いつものように、天使のようにはにかみながら笑みを洩らす由莉に阿久津もようやく安心できたような表情を浮かべていた。


その一方─────


「…………」


「…………」


マスターと天音の間には気まずい空気が広がっている。2つの温度差の違いに音湖はピクついた笑みを顔に貼り付けていた。


────く、空気がカオスすぎにゃ……


────────────────────


状況が落ち着いた時には、マスターの隣に阿久津と音湖が、天音の隣には由莉がいる形になり、マスターから話が切り出された。

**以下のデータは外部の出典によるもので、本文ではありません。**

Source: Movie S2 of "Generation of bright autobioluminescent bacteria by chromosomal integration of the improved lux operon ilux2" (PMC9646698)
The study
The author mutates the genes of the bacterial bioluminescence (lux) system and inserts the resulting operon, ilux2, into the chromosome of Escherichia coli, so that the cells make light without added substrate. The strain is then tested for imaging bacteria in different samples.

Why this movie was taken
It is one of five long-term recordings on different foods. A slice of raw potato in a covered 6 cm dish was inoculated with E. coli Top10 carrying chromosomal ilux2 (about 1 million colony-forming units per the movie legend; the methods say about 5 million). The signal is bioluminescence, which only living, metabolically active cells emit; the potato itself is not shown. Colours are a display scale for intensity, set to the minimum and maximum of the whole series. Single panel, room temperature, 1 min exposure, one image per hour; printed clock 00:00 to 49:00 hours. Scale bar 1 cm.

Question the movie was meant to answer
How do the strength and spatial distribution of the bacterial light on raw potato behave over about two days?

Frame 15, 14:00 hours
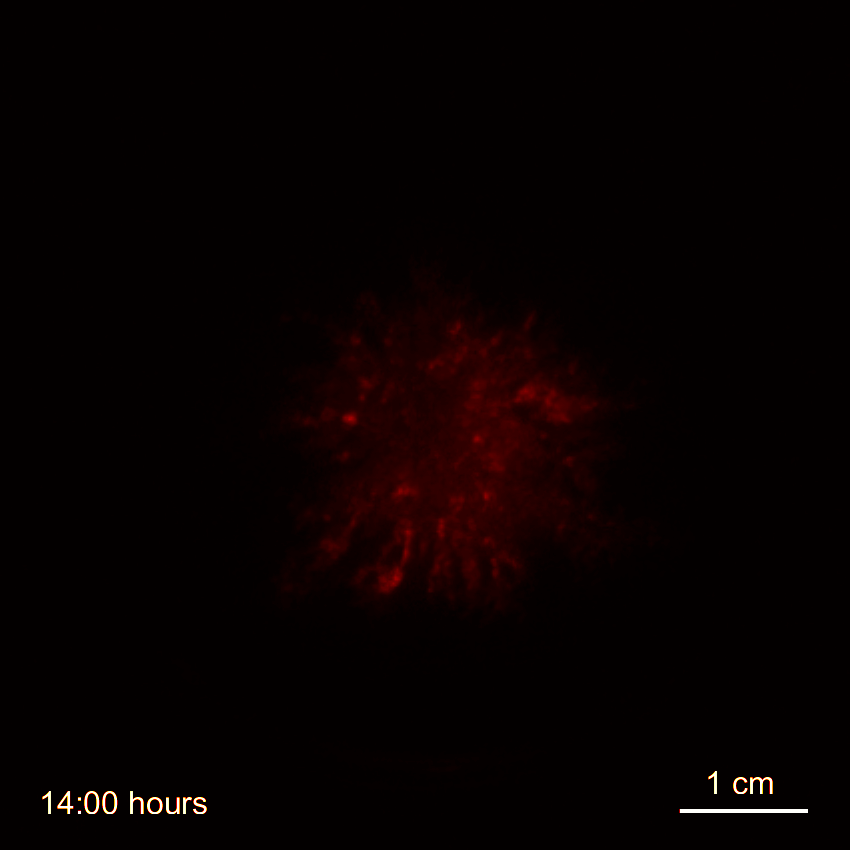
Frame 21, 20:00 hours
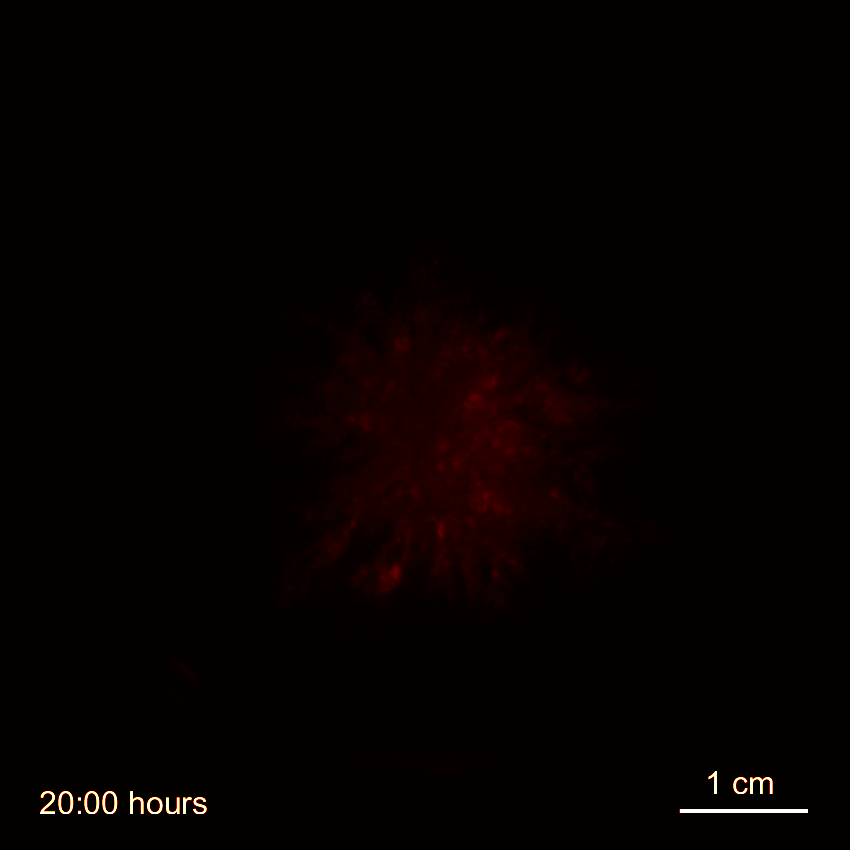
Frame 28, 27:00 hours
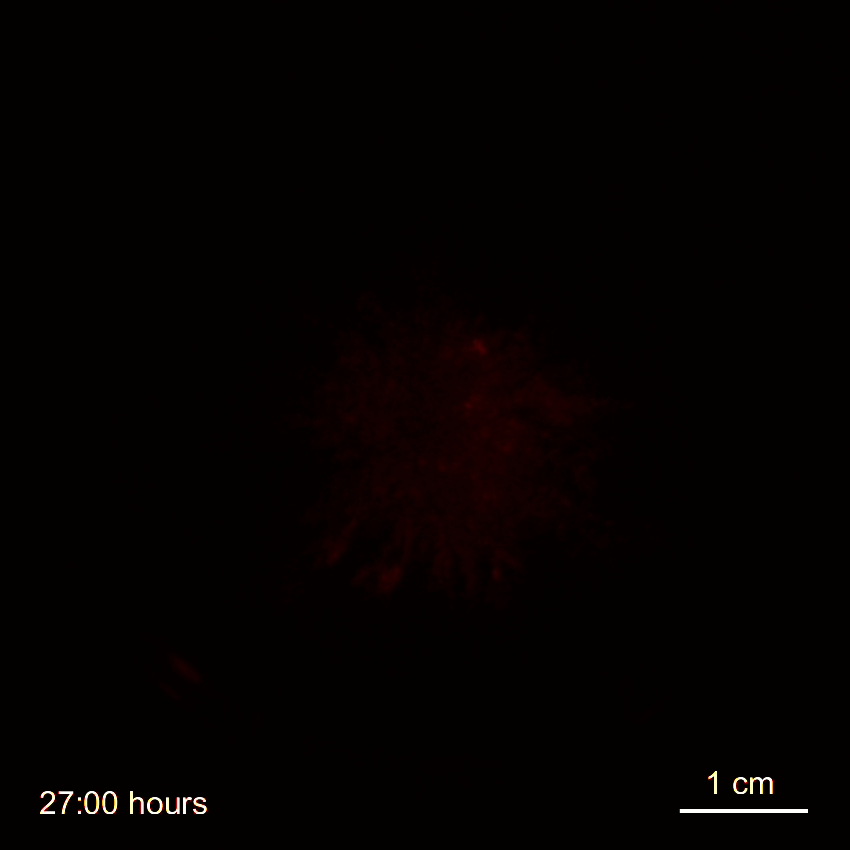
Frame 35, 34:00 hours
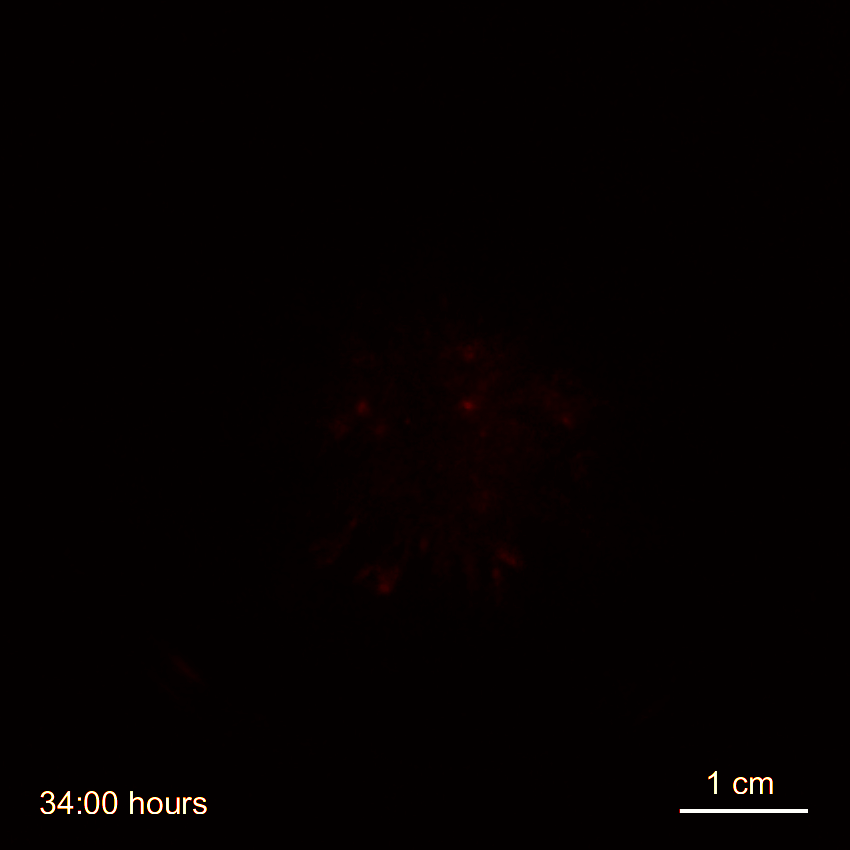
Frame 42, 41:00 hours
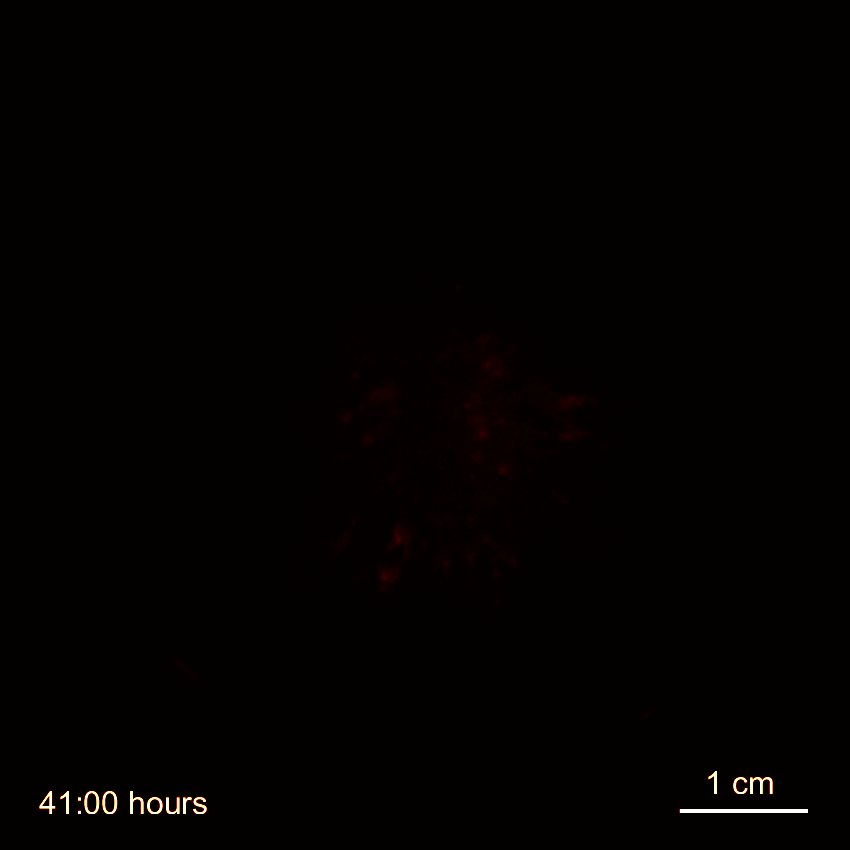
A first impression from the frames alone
Light at the dish edge appears late, while the patch fades, so simple scattered light does not explain it. Seen: a faint doubled streak becomes visible around 18:00-19:00, is clear at 21:00-27:00 and is still faintly present at 41:00. I cannot see it at 07:00-10:00, when the patch was many times brighter. Established: light scattered or reflected by a fixed surface should scale with its source, so it should have been strongest near 08:00. Inference: this weakens my earlier reading of scattered light. A small group of E. coli in sap, inoculum liquid or condensate at the dish edge may have grown on a delayed schedule, with the doubling being its reflection in the wall. The alternative is new condensation or a shift of the slice that redirects patch light. If it is a satellite population, bacteria left the potato without visible surface migration, and poorer medium or lower density gave a later peak.

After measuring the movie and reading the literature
Late edge light suggests hidden bacteria beside slices
In both movies of loose vegetable slices, light at the dish wall appears hours after the visible bacterial patch has peaked, so it is not scattered patch light and probably marks separate late-brightening bacteria on or next to the hidden side of the slice, although their exact place was not imaged.

What cannot be tested here comes first: no frame shows the side of a slice, no uninoculated slice is shown, and nothing was masked or plated. The source's position, its identity and the cause of its delay are inferred.

What is seen is firm. In 4 of 4 edge features measured, three on potato and one on cucumber, light at the dish wall rises after the visible patch has peaked. The potato movie carries its own control: around 08:00 a thin ring on the wall follows the patch, as ordinary reflection should. At that hour the future streak is like its mirror position (404 vs 350); it separates from 11-13 h and reads 8,129 vs 232 at 25 h. Its ratio to the patch rises 119-fold. The reader missed an arc at the bottom, peaking at 18 h, and a lower-right streak, highest at 48 h. One patch seen through changing condensate does not readily give three schedules, and the slice did not move.

Cucumber, the only other loose slice, repeats it: patch 5 h, wall streak 25 h. I saw none in three filled dishes, though two had short exposures.

Where is the source? The doublet is one source seen twice (r=0.995). In 3 of 4 cases the slice margin glows on the wall feature's schedule (r=0.91, 0.95, 0.97). Cucumber is clearest: the glow faces the streak (83.6 vs 83.8 degrees), is brightest just inside the slice edge and is nearly absent in the gap. This favours bacteria on the flank or underside, or in liquid touching the slice.

Three results speak against a simple version. The lower-right streak has no slice partner; a faint blob in the gap follows it instead (r=0.88). The left glow is strongest in match 25-40 degrees away from its streak, and distant margin sectors reach r=0.85. The glow-to-streak ratio drifts at the end. A wall population therefore remains possible, most of all at lower right. The reader's independent population is supported; its residence at the wall is neither required nor excluded.

The paper describes only the visible patches. Fig. 8 faintly shows the wall light at 18-24 h on cucumber and 24 h on potato, without comment. The nearest paper opened images E. coli on cut cucumber for three hours and reports internalization and exudate, not a late peak. Seepage around a wet slice is unsurprising, so interest is moderate. A side view, a masked patch or plating the underside would decide.

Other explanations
1. Satellite population at or on the dish wall in sap or condensate (first reader), about 25%. For: independent timing, fixed place; for the lower-right streak, no slice partner and a companion blob in the gap. Against: deep cucumber glow with its maximum at the slice edge. Not excluded; both kinds may coexist.
2. Fixed scatter or reflection of the visible patch, <2%. It is real as the 08:00 ring, but ratios rise 20-612x on potato.
3. New condensation or a slice shift redirecting patch light, about 5%. Against: shift <=0.5 px; best patch block r=0.77, at the lower-left margin; hourly changes of the lower-left flare unrelated (r=0.02); three schedules on potato and a repeat in cucumber. Local condensation was not imaged.
4. Light not from E. coli, about 3%. No uninoculated slice; plant ultraweak emission should be far fainter (established knowledge).
5. Display or compression artefact, <1%: gradual over 30 frames.

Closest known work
PMC8169731 (opened, passages) is the nearest: bioluminescent E. coli on cut cucumber, with internalization and exudate said to sustain the bacteria. Same: cut vegetable, lux imaging, bacteria beyond the visible face. Different: contaminated knife, up to 180 min, signal falls. Left as new: late peaks at the slice or dish edge after the visible patch fades, seen in 2 of 2 loose-slice movies.
PMC9646698 (opened): same data; describes the surface patch only.
PMC8761306 (opened, passages): lux imaging of Ralstonia in plants with late loss of light; not this.
Searches found no report of the phenomenon; these match titles and abstracts only.

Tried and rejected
Rejected: streak scaling with patch (20-612x), one flare as source (r=0.02), slice shift (<=0.5 px), two separate emitters for the doublet (r=0.995). Came out against my reading: no slice partner for the lower-right streak; left glow offset 25-40 deg and weakly specific by correlation; glow/streak ratio drifting at start and end. Uninformative: sector asymmetry in S3/S4 (off-centre mask); unmixing inside the bright patch; whole-margin azimuth of the left component (128.5 deg, resultant only 0.10), so not used. The upper-right background rises with the left streak; cause unknown.

「……その事を話す前に、由莉。私たちの組織について……話さなかったのは悪かった。組織なんてしがらみを抱えずに由莉には成長して欲しかった、という理由だと理解して欲しい」


「…………はい」


由莉にはその想いがなんとなくだけど分かった。実際、つい最近まで一切気にせず、ただマスターの役に立つためや天音の前身のえりかを助けるためだけに集中することが出来たのは事実だ。


「…………そして……由莉、『RooT』についてどんな組織だと思っている?」


そうマスターから切り出された由莉は自分の脳神経を全部集中させて、思った事を話した。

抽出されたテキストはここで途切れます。